Companies & People Mentioned:

Here are a few of my interviews with previous Winners of Wealthtech:

wealth management consulting

Complete Episode Transcript:

Craig: I’d like to welcome to the Winners of Wealthtech version of our Wealth Management Today podcast Rich Cancro, CEO and Founder of AdvisorEngine. Rich, welcome.

Rich: Thanks very much Craig. A pleasure to be here.

Craig: It’s a pleasure to talk to you. We’ve known each other for a while and through the industry, and it’s always great to talk to people I know and respect, and find out more about them. Congratulations on being a Winner of Wealth Tech.

Rich: Thank you very much, I’m excited to be a winner.

Craig: You will get a plaque and a gift card, that’s what all the winners get.

Rich: Nice, looking forward to it!

Craig: I want to go back in time and talk about your career, it has been all in financial services. Some people tend to bounce around, but you didn’t. I wanted to go back to your DLJdirect days and talk about how you went from a Bachelor’s of Arts in college and how you made the decision to go to DLJdirect. Was there anything in between, and what made you take the path of the financial services industry?

Rich: Before DLJdirect, I was at a Waterhouse Securities and actually the third person in what has now become TD Ameritrade Institutional. The first day there was an interesting day. It was basically my first job and in the middle of reading the handbook, next to me was an active trader desk. This is before trades were being done online, in the early 90’s, and it was frenetic. My first 30 minutes I’m sitting at my desk trying to figure out how to use a quotetron, and I get asked to start answering phone calls for another group. And my first experience was I got a phone call, I picked it up, the guy asked for a quote on an option and I am looking at a syllabus and how to actually get a quote, I’m putting A in this, right? And the guy is escalating, I will not repeat since we’re on a podcast the words he was using.

Craig: You can repeat, we’ll just cut it out.

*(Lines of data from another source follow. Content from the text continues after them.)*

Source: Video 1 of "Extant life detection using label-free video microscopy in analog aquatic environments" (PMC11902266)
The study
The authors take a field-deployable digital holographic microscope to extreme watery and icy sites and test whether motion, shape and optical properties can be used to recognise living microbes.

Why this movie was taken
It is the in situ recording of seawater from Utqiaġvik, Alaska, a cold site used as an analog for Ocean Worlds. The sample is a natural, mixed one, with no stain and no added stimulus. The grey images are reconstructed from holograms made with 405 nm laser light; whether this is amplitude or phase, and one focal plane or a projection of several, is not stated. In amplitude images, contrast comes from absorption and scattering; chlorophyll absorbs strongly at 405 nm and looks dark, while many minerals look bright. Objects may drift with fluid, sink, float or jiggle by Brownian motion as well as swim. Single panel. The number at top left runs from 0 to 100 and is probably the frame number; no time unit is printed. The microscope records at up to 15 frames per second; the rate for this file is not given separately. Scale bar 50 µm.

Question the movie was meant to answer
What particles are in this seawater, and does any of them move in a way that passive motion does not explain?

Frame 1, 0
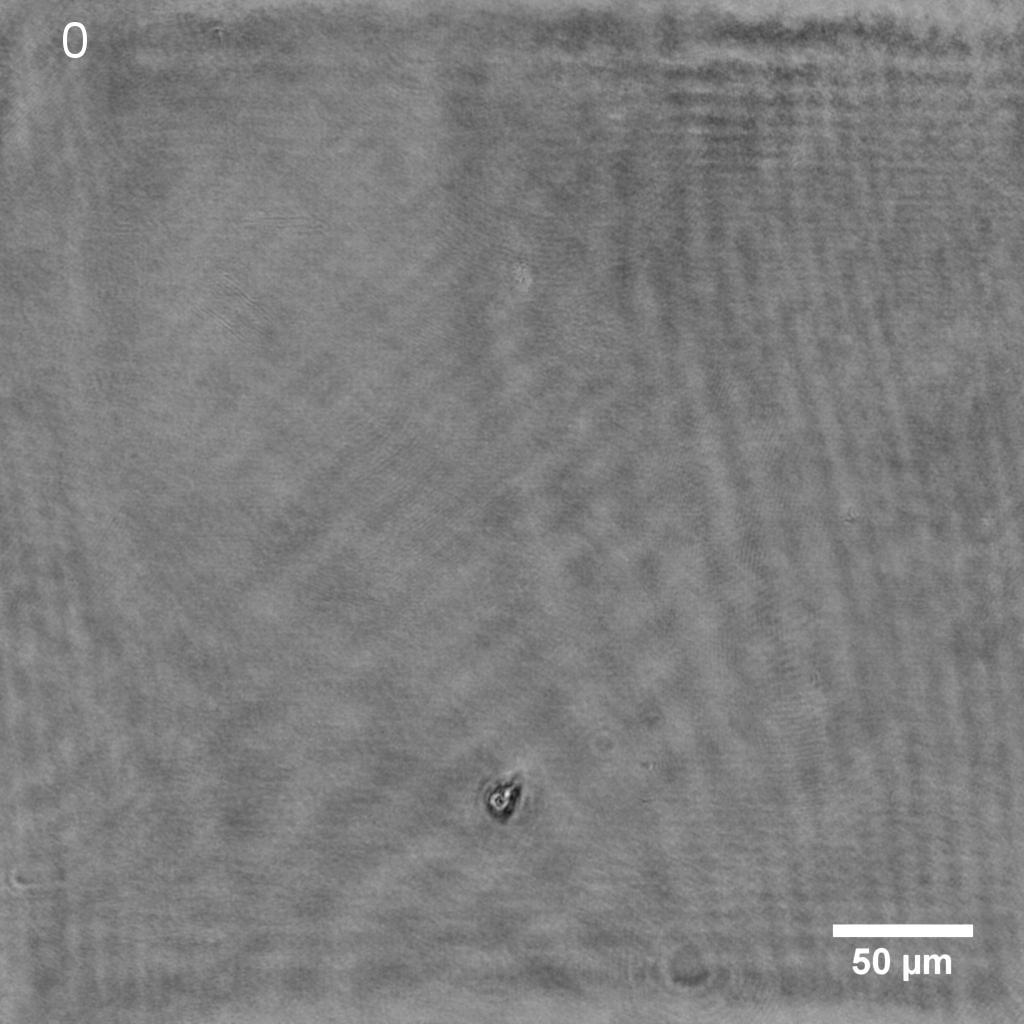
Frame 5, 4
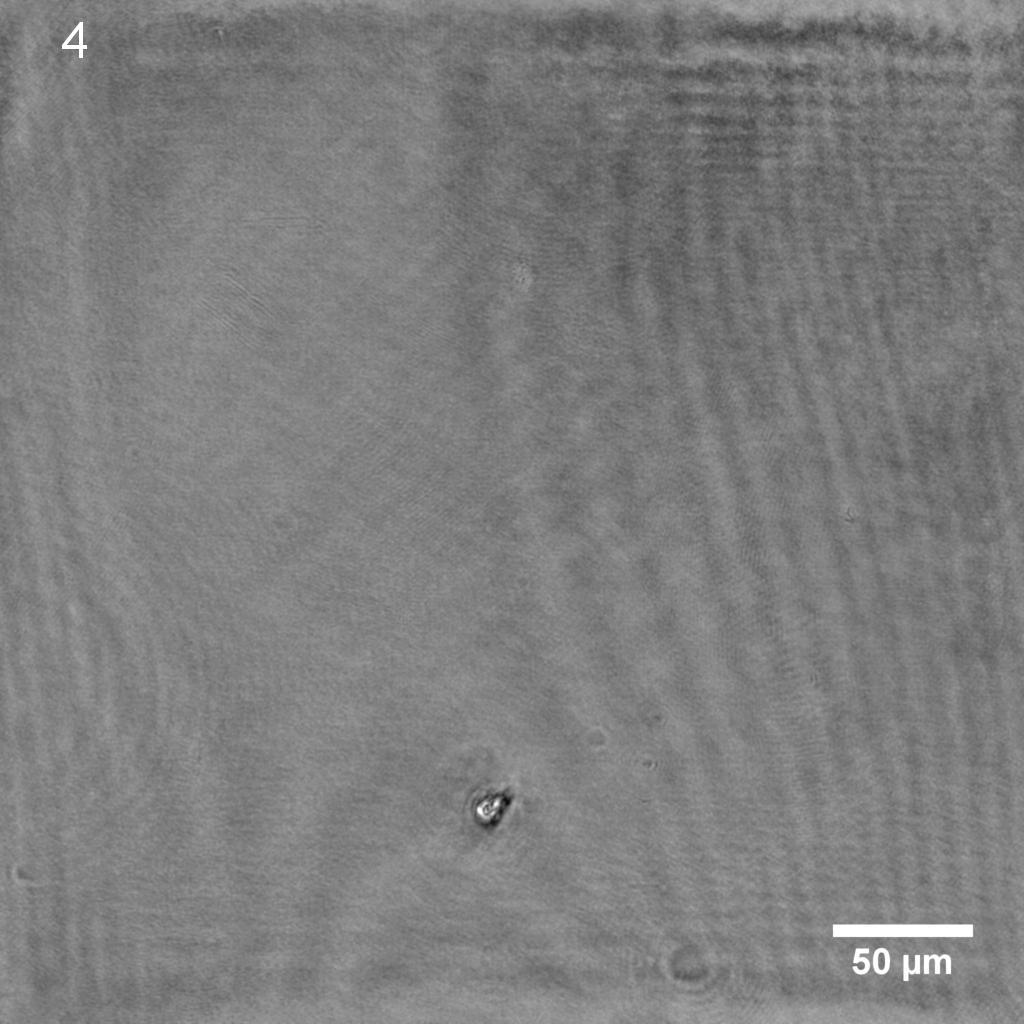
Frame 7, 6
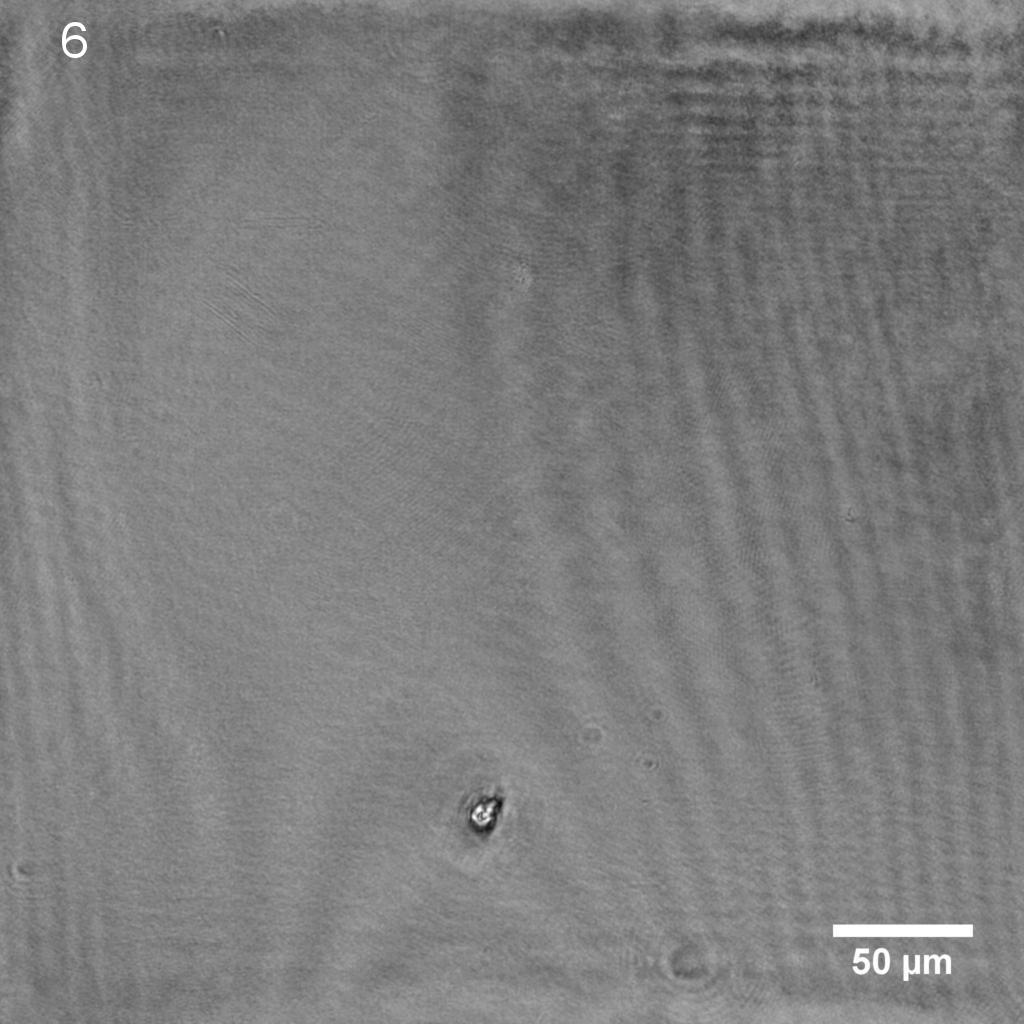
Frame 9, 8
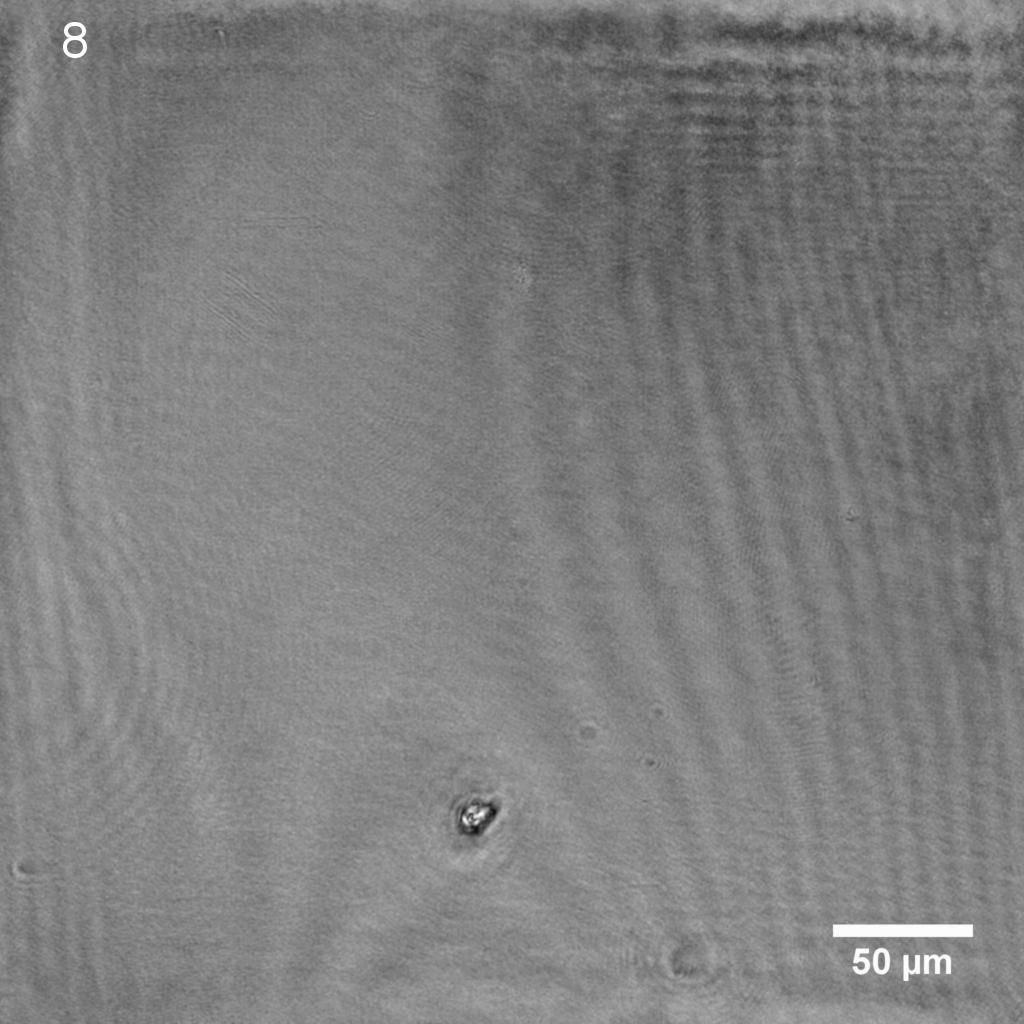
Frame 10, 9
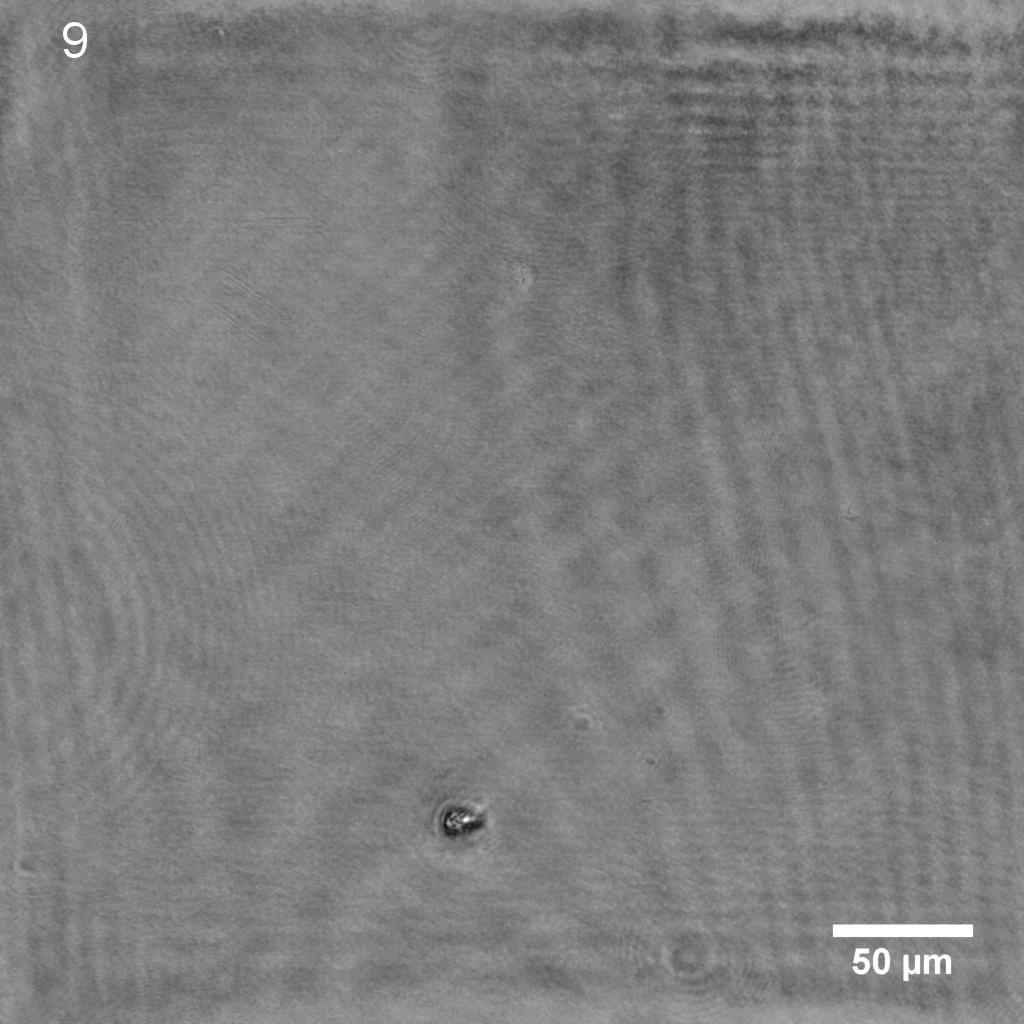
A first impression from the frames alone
Two separated particles show similar go, stall and go-again sideways motion. Seen: both move sideways against the drifters early on, both lose most of this sideways motion mid-movie (small particle from about clock 25–28, large one from about 37), and both resume it in the same sense at about clock 45–50. The compact drifter near one edge and the large ringed drifter keep a steady course. Established: the flow made by a swimmer this size should be very weak many body lengths away, so direct pushing is unlikely. Inference: either both lie in a layer with unsteady flow, which would weaken the case for voluntary pausing, or both are motile and share a cue, or it is chance. The large particle's sideways speed is several times greater and the stalls begin at different times, so the match is only partial. The notes treat these two tracks separately.

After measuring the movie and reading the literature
Two swimmers pause; no shared cause shown
In one movie of Arctic seawater two moving particles, probably swimming cells, each slow once and set off again, but two passive specks near the smaller one do not stop and go with it and the two particles' timing matches no better than chance, so no shared current or signal is shown.

In one movie, two of two particles named by the reader slow down once and set off again. After removing the common drift, the small one moves at 1.3-1.55 µm per frame to frame 24, 0.15-0.23 in frames 31-42, and about 1.1 from frame 49. Passive tracers score 0.11-0.24. The large one moves at 3.7-3.9, falls to 0.8 in frames 43-48, then reaches 5.8. Much of its sideways 'stall' is a turn, because it is still climbing at 7-10 pixels per frame around frames 35-39.

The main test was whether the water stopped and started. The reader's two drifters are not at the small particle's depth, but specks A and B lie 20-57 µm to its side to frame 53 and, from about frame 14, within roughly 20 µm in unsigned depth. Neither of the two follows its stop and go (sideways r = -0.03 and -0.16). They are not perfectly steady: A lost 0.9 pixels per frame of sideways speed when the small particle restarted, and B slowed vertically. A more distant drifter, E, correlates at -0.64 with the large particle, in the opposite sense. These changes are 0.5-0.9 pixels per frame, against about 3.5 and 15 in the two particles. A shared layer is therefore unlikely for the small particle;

Rich: The word starts with “F” and then “A” was the second word about my competence about giving him a quote. Eventually he asked for me to get off the phone and put somebody competent on. So that was my first few minutes.

Craig: How did you get the job at Waterhouse out of college?

Rich: I think through a recruiter? But the main thing there that I learned being the third person in that group is I did everything; I took calls from advisors, I opened up accounts, I worked with all the operational areas of Waterhouse, I placed trades for fixed income, for mutual funds, for stocks. I did all of that, and what I learned and what I’ve been passionate ever since then is the care that advisors have for their clients is amazing, right? They fundamentally are passionate about the life journey of their clients. And the other thing is servicing advisors, in everything that I did then until now, is so critical to the success for them. Whether it’s operational, getting accounts open, getting them funded, doing it correctly, right down to getting the address right, is super important. Because that’s the first impression that an advisor will have with their client. So when you go through the stream of it as a vendor or as a custodian, what you’re doing with that advisor actually has a significant impact in how they represent themselves to their clients, and their care for their clients. But just seeing the level of care they have for everything going right from a service perspective and everything else an advisor does, was ingrained day one when working with advisors.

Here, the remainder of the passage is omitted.